Answer
(a) $\omega = 0.120~rad/s$
(b) $K = 3.20\times 10^{-4}~J$
(c) The kinetic energy comes from the work done by the bug during the jump.
Work Step by Step
(a) We can use conservation of angular momentum to solve this question. Since the initial angular momentum of the system is zero, the magnitude of the bug's angular momentum and the magnitude of the bar's angular momentum will be equal. Let $M$ be the mass of the bar and let $m$ be the mass of the bug.
$I\omega = mvr$
$\frac{1}{3}ML^2\omega = mvL$
$\omega = \frac{3mv}{ML}$
$\omega = \frac{(3)(0.0100~kg)(0.200~m/s)}{(0.0500~kg)(1.00~m)}$
$\omega = 0.120~rad/s$
(b) We can find the total kinetic energy of the system.
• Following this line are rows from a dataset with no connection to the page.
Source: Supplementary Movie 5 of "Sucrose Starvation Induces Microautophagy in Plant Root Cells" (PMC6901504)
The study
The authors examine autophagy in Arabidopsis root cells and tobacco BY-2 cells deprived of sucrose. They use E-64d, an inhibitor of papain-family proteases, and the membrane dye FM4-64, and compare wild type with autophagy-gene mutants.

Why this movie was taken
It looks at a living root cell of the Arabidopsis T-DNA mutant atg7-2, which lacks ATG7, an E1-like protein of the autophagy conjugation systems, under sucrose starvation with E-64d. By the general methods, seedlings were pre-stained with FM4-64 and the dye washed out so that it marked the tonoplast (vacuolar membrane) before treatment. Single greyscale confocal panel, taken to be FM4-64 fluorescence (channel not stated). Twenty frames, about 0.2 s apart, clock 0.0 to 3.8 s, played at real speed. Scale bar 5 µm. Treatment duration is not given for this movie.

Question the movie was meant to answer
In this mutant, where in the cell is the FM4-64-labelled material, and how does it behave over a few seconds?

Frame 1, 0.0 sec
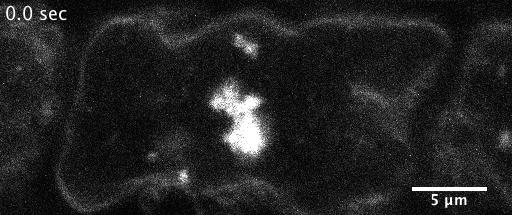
A vacuole fills most of this root cell: its tonoplast, marked by FM4-64, runs as a thin, faint line around a large dark lumen, with cytoplasm squeezed outside it. Plant vacuoles are the cell's lytic compartment. During sugar starvation, macroautophagy normally wraps cytoplasm in a double membrane, which fuses with the tonoplast and releases its cargo for digestion. ATG7 activates ATG8 and ATG12 for the conjugation reactions that build those membranes, so atg7-2 should lack this route. E-64d blocks papain-type proteases, so whatever still reaches a lytic compartment should persist. Because the dye was loaded onto the tonoplast beforehand, labelled material inside the vacuole could be tonoplast-derived, as in microautophagy.

At this moment the cell already holds a lobed cluster about 5 µm long, far brighter than the tonoplast, apparently within the lumen and clear of its edge. The lobes suggest several bodies stuck together, probably densely packed membrane. A smaller body lies near one side of the tonoplast and a punctum sits at the opposite side. A fainter fold near one end is probably tonoplast seen obliquely, or a strand. One optical section cannot exclude a cytoplasmic pocket or strand holding the cluster; free jostling would favour the lumen, whereas tethered or directed movement would favour cytoplasm.

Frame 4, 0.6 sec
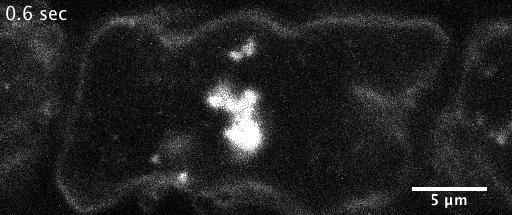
The smaller body is tumbling while it dips into the lumen and comes back. Over 0.6 s its long axis swings from one diagonal through roughly parallel to the nearby tonoplast and on to the opposite diagonal. Its centre moves about 0.8 µm away from that tonoplast by 0.4 s and then partly returns, leaving a net shift of only 0.4 µm. Its changing two- or three-lobed outline suggests that several joined pieces are also rolling through the optical section, though flexible links between them would look similar. Such reorientation and to-and-fro travel fit thermal motion of a micrometre-sized particle in watery vacuolar sap. They favour a body free in the lumen over one held in a narrow cytoplasmic strand, without excluding a loose tether.

The large cluster only shifts and rocks slightly, and its lobes stay joined. That is expected of a free aggregate this size, because rotational diffusion falls steeply with size, so its near-stillness does not show that it is anchored. The tonoplast hardly changes, and the punctum on its opposite side stays put, probably attached to the membrane or in the adjoining cytoplasm.

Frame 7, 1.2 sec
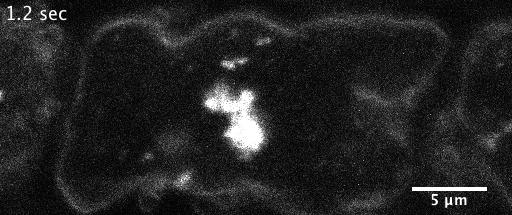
The smaller body now drifts as well as tumbles, moving about 1 µm from the nearby tonoplast toward the large cluster in 0.6 s. Thermal diffusion in watery sap could carry a submicrometre particle that far, and the body crosses open lumen with no visible track or enclosing membrane. This strengthens the case for material inside the vacuole, although sap flow or a loose tether could contribute. Its outline thins from compact lobes to a slanted pair, probably because it is rotating and leaving the optical section; motion during line scanning could exaggerate the slant.

A second small body appears abruptly between it and the tonoplast at 1.2 s. It may have risen from another depth or separated from the first body's trailing end; one plane cannot tell.

The large cluster rocks slightly without shedding or gaining a lobe, so its parts probably adhere firmly. The tonoplast beside these bodies shows no inward budding, so the movie does not reveal how the material entered. The punctum on the opposite side elongates but remains at the membrane.

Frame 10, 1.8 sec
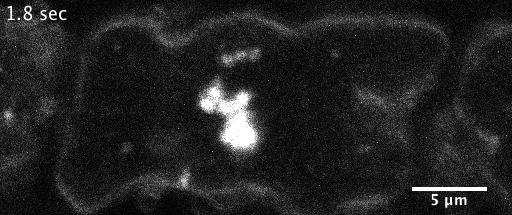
The small bodies now look like parts of one chain. Over 0.6 s the slanted pair and the body behind it line up as a continuous rod by 1.6 s, then swing flatter as three dimmer beads spanning about 2 µm at 1.8 s. I therefore revise the last note: the "second body" was probably a third bead whose link lay out of focus, although a chance encounter and sticking, or mere overlap, would look similar. Such bending and rolling suits a flexible string of vesicles or membrane fragments in vacuolar sap.

The large cluster also drifts about 0.4 µm as one piece. It rolls slightly, bringing a blurred upper lobe into focus as a separate round body, so it is mobile but cohesive. Fainter puncta wander elsewhere in the lumen, one by over 1 µm, with no shared direction, which favours diffusion over streaming. The punctum at the tonoplast pivots upright while its base stays put, supporting attachment there; nothing is seen pinching off.

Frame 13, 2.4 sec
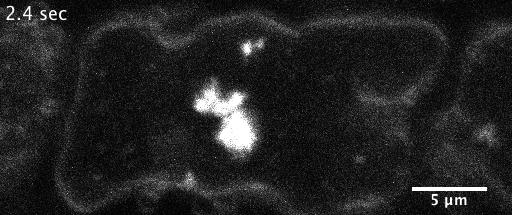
The chain keeps writhing and has now reversed its drift. Having earlier moved toward the large cluster, it travels about 1 µm away from it, back toward the nearby tonoplast, which fits undirected diffusion in vacuolar sap better than steady transport. Its three beads stay in line at 2.0 s, bend into a bright bead with a curved tail at 2.2 s, and shorten to a bright bead beside a dimmer one at 2.4 s. Probably the string is folding or tipping toward the optical axis, so that beads overlap and brighten; a bead leaving the section or detaching is also possible.

The large cluster moves only about 0.2 µm, continuing in the direction of its earlier drift, and keeps its lobes, so its parts still adhere. Two of the faint puncta in the lumen fade from view, most likely by diffusing out of focus rather than by digestion within such a short time. The punctum at the opposite tonoplast dims somewhat and slides about 0.3 µm along the membrane at almost unchanged height, still attached and showing no release into the lumen.

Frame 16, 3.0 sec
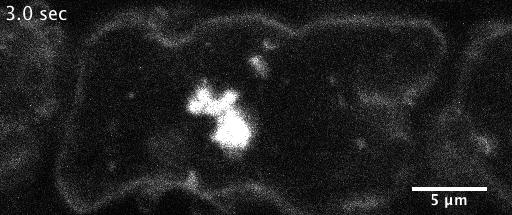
The chain probably unfolds again. From 2.4 to 3.0 s its bright bead swings about 1–1.3 µm back into the lumen, reaching deepest at 2.8 s, while the dimmer bead stays nearer the tonoplast. Their spacing widens from about 0.85 µm to a peak near 1.6 µm at 2.8 s and is about 1.4 µm at 3.0 s. The bright bead also dims and stretches into a slanted pair, so three parts can again be made out. That supports the earlier reading that beads had overlapped by folding or tipping, rather than being lost. The gap behind the pair now looks dark, however, so the link is either out of focus or has parted. This second reversal of drift again suits thermal motion in vacuolar sap, with no sign of steady pulling on the chain.

The large cluster behaves differently. It slides another 0.4 µm, its third interval in a row toward the end of the vacuole away from the fold. That makes about 1 µm in 1.8 s with hardly a backward step, more persistent than its own small jitter would predict, so slow sap flow or a loose tether probably contributes. It also rocks by roughly 7° at 2.6–2.8 s and partly swings back, its lobes still joined. Faint puncta elsewhere in the lumen reappear and jitter by up to about 1 µm, consistent with small particles moving through the optical section. The punctum at the opposite tonoplast remains attached, and no inward budding is visible.

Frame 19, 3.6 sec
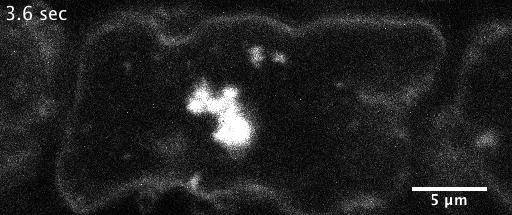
The small bodies still behave as a flexible chain. The third bead closes on the slanted pair, their spacing shrinking from about 1.4 to 1.0 µm by 3.4 s, when the three form a V that seems joined at its lumen-facing end. By 3.6 s the pair is compact and the third bead lies about 1.5 µm to its side, the line between them now roughly parallel to the nearby tonoplast. This weakens the idea that the link had parted at 3.0 s; it was probably out of focus, although chance approach of separate bodies would look similar.

The large cluster stops its long-axis drift and only rocks, turning about 7° and most of the way back with its lobes kept, while the punctum opposite pivots on the tonoplast without release. Mobility clear of the tonoplast therefore still favours placing most of the bright FM4-64 material in the vacuolar lumen. If this atg7-2 cell lacks ATG7 function, such material can be present without ATG7-dependent conjugation. Microautophagy is one possible route, but it is not always independent of ATG7: enclosure of light-damaged chloroplasts can fail in atg5 and atg7 mutants (PMC7226842), yet NBR1-coated chloroplasts still enter vacuoles of atg7 (PMC10156165). Entry is not seen here.

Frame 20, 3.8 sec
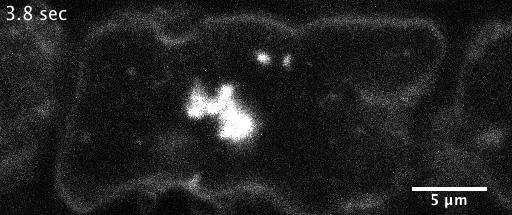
The large cluster now turns as one body, faster than at any earlier moment, which argues strongly against rigid anchoring. In 0.2 s it rotates by about 13°, against 7° at most in any earlier step: its large end swings about 0.6 µm while the smaller lobes at the other end swing roughly 0.3–0.4 µm the opposite way, all still joined. I estimate thermal rotation of an aggregate this size in watery sap at about 4–6° per 0.2 s, so gentle sap flow may contribute, and a loose tether remains possible.

Near the tonoplast, the two small bodies shift about 0.5 µm together, keeping their spacing near 1.6 µm. This supports an unseen link, although shared local flow would also carry them together. The one nearer the cluster looks brighter and rounder, probably as its parts overlap or come into focus.

The opposite punctum stays on the tonoplast without release. Across 3.8 s, therefore, most bright FM4-64 material behaves as cohesive, mobile aggregates, most probably in the vacuolar lumen; its origin and entry route remain unseen.

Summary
FM4-64, loaded onto the tonoplast before sucrose starvation, outlines a large vacuole in this atg7-2 root cell. Most of the label is concentrated inside that outline. E-64d blocks papain-type proteases, so membrane-rich material reaching the lumen would probably break down slowly and persist.

At 0.0 s the lumen already holds a lobed cluster about 5 µm long and a smaller body. The smaller body tumbles by 0.6 s and drifts about 1 µm toward the cluster by 1.2 s. It appears as a three-beaded chain at 1.6–1.8 s, retreats by 2.4 s, then bends and spreads until 3.8 s. The cluster moves more slowly: it drifts about 1.2 µm overall by 3.0 s, mostly in one direction at 1.2–3.0 s, while turning by some 15–18° with back-and-forth rocking. It then turns a further 13° at 3.6–3.8 s, keeping its main lobes joined. Faint puncta wander in the lumen, while one punctum stays on the tonoplast. Thermal motion can explain the small bodies; the cluster's one-way drift probably adds slow sap flow or a loose tether. The chain meanwhile moves the opposite way along the cell, so no single uniform flow carries everything. No body is seen entering, fusing or being digested.

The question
The movie answers this well for location and short-term behaviour in this one cell. Besides the thin tonoplast, most bright FM4-64 material lies within the vacuolar outline, clear of its edge (all frames). It moves as cohesive aggregates without a shared track: the small chain reverses direction (after 1.4, 2.4 and 2.8 s), and the cluster drifts and rotates (0.0–3.0 and 3.6–3.8 s). One optical section cannot fully exclude a cytoplasmic pocket or loose tether.

The movie answers only partly what this means. If ATG7 function is absent, such accumulation does not require it, although one cell cannot show whether the amount is normal. Microautophagy is plausible, but entry is unseen, and in Arabidopsis microautophagy can need ATG5 and ATG7 (PMC7226842) or proceed without ATG7 (PMC10156165), depending on the cargo. This movie contains no wild-type or untreated comparison. In the study's atg5-1 and Venus-VAM3 marker-line movies, similar large clumps are also present but touch tonoplast or strands, and move less than 0.3 µm in 4–5 s. Contact with membrane may therefore set their mobility, although genotype, size and cell also differ.

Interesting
1. The lumenal bodies stick together, as a chain and a cluster that seem not to come apart. Undigested membrane surfaces or proteins may be adhesive, or the bodies may have entered already joined. Cohesion is fairly certain for the cluster and likely for the chain, its cause unknown. Fast z-stacks and electron microscopy could show the links, and an E-64d washout whether they loosen.

2. The punctum opposite the small bodies pivots and shifts about 0.7 µm along the tonoplast over 3.8 s without release. It could be a membrane fold, a nascent bud or a docked endosome. Attachment is likely, identity uncertain. Minutes-long imaging with tonoplast and endosome markers would distinguish these.

3. The tonoplast fold near one end of the vacuole changes gradually: its lumen-side limb starts steeply tilted and settles into a flatter, smoother arc by 2.4–3.8 s, parts of it shifting about 0.4 µm. Cytoplasmic streaming or a moving strand may reshape it, though a small focus shift could look similar. I have low confidence in true remodelling; volumetric imaging with and without an actin inhibitor would test it.

$K = \frac{1}{2}I\omega^2+\frac{1}{2}mv^2$
$K = \frac{1}{2}(\frac{1}{3}ML^2)\omega^2+\frac{1}{2}mv^2$
$K = \frac{1}{6}(0.0500~kg)(1.00~m)^2(0.120~rad/s)^2+\frac{1}{2}(0.0100~kg)(0.200~m/s)^2$
$K = 3.20\times 10^{-4}~J$
(c) The kinetic energy comes from the work done by the bug during the jump.